#### DATA ####

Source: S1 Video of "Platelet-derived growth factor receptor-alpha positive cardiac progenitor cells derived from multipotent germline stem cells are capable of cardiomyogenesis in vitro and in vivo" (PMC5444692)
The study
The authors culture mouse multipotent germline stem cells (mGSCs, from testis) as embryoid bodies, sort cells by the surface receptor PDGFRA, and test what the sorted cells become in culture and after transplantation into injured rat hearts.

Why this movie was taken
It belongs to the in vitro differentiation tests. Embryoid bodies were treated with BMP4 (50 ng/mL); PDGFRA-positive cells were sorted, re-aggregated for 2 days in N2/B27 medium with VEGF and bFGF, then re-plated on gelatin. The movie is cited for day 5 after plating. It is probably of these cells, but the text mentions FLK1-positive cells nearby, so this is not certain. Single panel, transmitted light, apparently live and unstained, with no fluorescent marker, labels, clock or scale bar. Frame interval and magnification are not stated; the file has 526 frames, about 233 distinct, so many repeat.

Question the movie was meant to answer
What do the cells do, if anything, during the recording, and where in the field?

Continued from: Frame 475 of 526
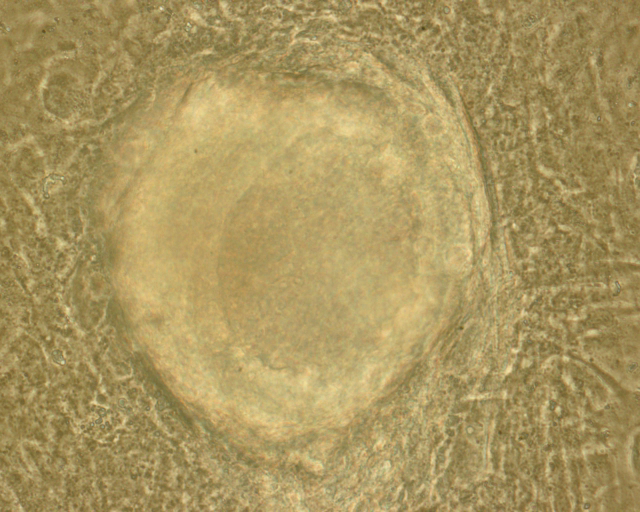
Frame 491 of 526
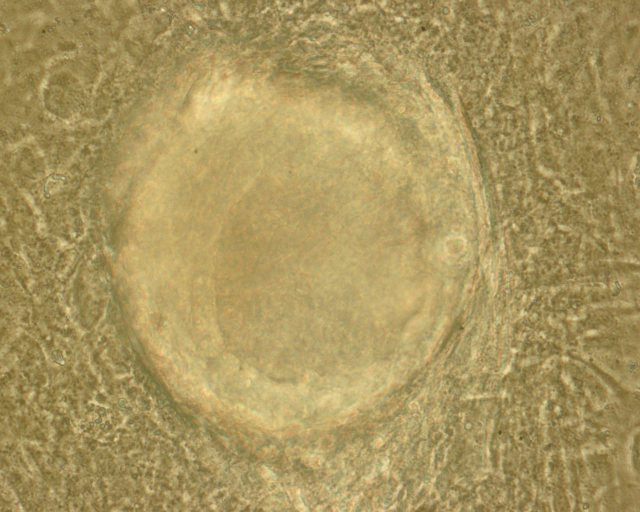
The aggregate beats again after an ordinary pause, so the long interval before the last beat was variation and not the start of slowing. Its wall rests unchanged through frame 486 and is strongly shortened by 488, about 29 to 35 frames after the previous onset. If these are immature cardiomyocytes, their pacemaker-like cells have reached threshold at the usual pace again, and the jump from rest to near-circular within two frames again fits nearly synchronous activation of coupled cells.

At 491 recoil has only begun: the inner boundary is re-forming, but the tapered end is still drawn in and the flank still bulges. The small rounded structure is sharper now than at 488. It is therefore probably passing through the focal plane as the wall sinks or rises back, which favours movement in depth over local late relaxation as the reason it seems to lag. The distant sheet stays still.

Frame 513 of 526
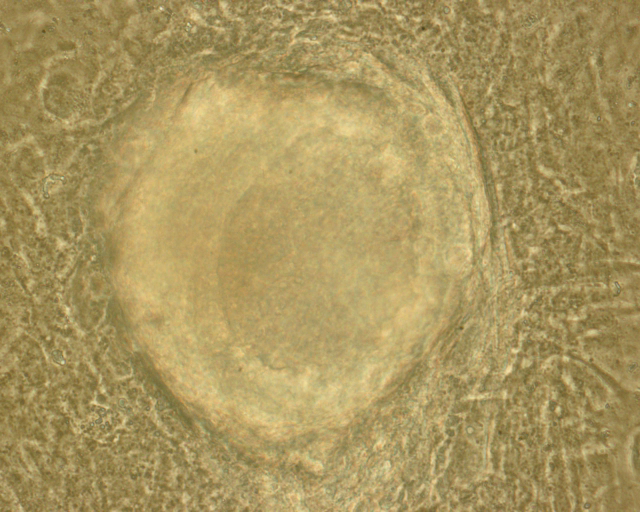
The aggregate finishes relaxing from the beat caught at frame 488 and then rests. By frame 495 its tapered end has pushed out again, the bulging flank has flattened and the inner boundary is back in place; little changes from there to frame 513. Recovery therefore ends within about seven frames of the contracted state, in line with earlier beats. If these are immature cardiomyocytes, calcium has probably been cleared and the elastic wall and matrix have restored the shape.

The wall opposite the tapered end recoils too. At frame 491 its shoulder is smoothed and its side drawn in; by 495 the shoulder's crease has returned and the side has spread back toward the neighbouring sheet. This supports force acting across the whole aggregate. The small rounded structure has already faded by 495, so it shows no separate lag here.

The rest is expected, since only 25 frames have passed since onset, fewer than the shortest interval so far. A range of 27 to 39 frames would place another beat between frame 515 and the end of the recording.

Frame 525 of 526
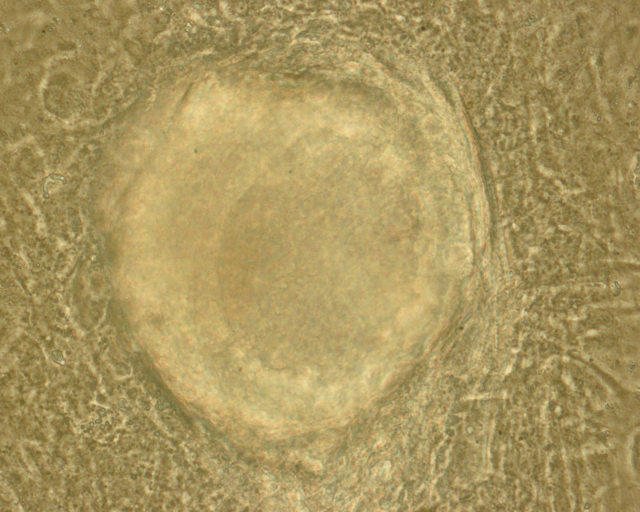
The aggregate beats once more and has almost fully relaxed as the recording ends. Its wall is at rest at frame 513 and strongly rounded by 515, 27 frames after the previous onset, equal to the shortest earlier interval, between frames 157 and 184. The last three intervals of 39, 33 and 27 frames could look like quickening, but equally short and long intervals occurred earlier without a trend, so irregular pacing is the better reading. In immature cardiomyocytes, varying rates of pacemaker depolarisation could explain it.

The wall is still drawn in at 519, mostly re-extended at 521 and close to rest by 523 to 525, so recoil again outlasts the two-frame upstroke. The small rounded structure is sharp at 515 and 519 and fades as the wall returns, again fitting movement in depth.

The distant sheet stays still to the end. The cells therefore contract spontaneously, repeatedly and reversibly within the aggregate, probably as coupled cardiac-like muscle, though movement alone proves neither cardiac identity nor where each beat starts.

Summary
An attached cell aggregate contracts as a unit, recoils and rests, over and over, within a largely motionless sheet. The likely mechanism is spontaneous depolarisation in immature cardiomyocytes, spread through gap junctions to calcium release and actomyosin shortening, but none of these steps is visible here.

The tapered end pulls in, the flank nearest the strands and the shoulder across from it bulge, and the wall rounds within about two to three frames, one or two captured pictures. Recoil usually takes about four to eight. There are 16 beats, starting near frames 18, 57, 89, 123, 157, 184, 222, 254, 285, 321, 353, 384, 416, 455, 488 and 515. Intervals are 27 to 39 frames, averaging about 33, each uncertain by two or three frames because pictures repeat. Short and long intervals are scattered through the recording, so the early last beat fits irregular pacing better than quickening. The resting shape at frames 351, 433 and 525 closely matches frame 1, so the contractions are reversible and show no fatigue. Rates in seconds are unknown.

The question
The movie clearly answers what the cells do: cells in the central aggregate contract repeatedly without visible stimulation, throughout the recording. Frame 89 (contracted) against frames 1 and 351 (rest) shows the shape change, frames 385 to 399 follow one beat, and the kymograph shows the recurrence. Movement is strongest at the tapered end, the flank nearest the strands and the shoulder across from it; the other flank beside the tapered end hardly moves. Cells at the foot are pulled in by about 2% of the aggregate's width and those along the opposite margin by about 1%. This inward pull fades to about 0.1% at the edge of the field, as expected of passive stretching.

It only partly answers where: the cells generating force and the pacemaker are not resolved, and even the beats caught partly shortened show no region consistently ahead. Cardiac identity is probable but unproven, as is the assignment to PDGFRA-sorted rather than FLK1-positive cells.

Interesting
1. The aggregate varies its beat interval, yet the wall deforms similarly each time, with no small contractions between beats. Variable pacemaking may trigger nearly all-or-none activation of coupled cells. In clusters of mouse primary cardiomyocytes, beat-interval fluctuation was likewise not reduced, and was sometimes larger than in single cells (PMC8178324). The pattern is clear, the mechanism moderately likely. Fast calcium or voltage imaging, with HCN, ryanodine-receptor and gap-junction blockers, would test it.

2. In all 16 beats the shoulder bulges as the tapered end shortens, then sinks slightly inside its resting line while that end re-extends. Tension around a nearly constant volume, perhaps a fluid-filled cavity, could make it bulge; the later inward step may be delayed contraction there or elastic overshoot. The sequence is clear, the cause unsure, because solid soft tissue could behave similarly and some movement is in depth. Faster optical sectioning with calcium imaging, or puncturing the aggregate, would distinguish these.

3. Beating stops at the aggregate's edge, although the sheet is in contact with it and is pulled by every beat. The sheet cells may be non-excitable, electrically uncoupled, or excitable but without enough contractile machinery. The confinement is clear, the cause unknown. Calcium imaging across the border, dye transfer, and staining for cardiac troponin T, connexin 43, smooth muscle and fibroblast markers would separate these.

####

▶ BRIEF: Using the entries above, return exactly the lines from the line with "What do the" to the line with "Continued from: Frame 475 of 526", counting both of those lines.

▶ SOLUTION FOR THIS TASK:
What do the cells do, if anything, during the recording, and where in the field?

Continued from: Frame 475 of 526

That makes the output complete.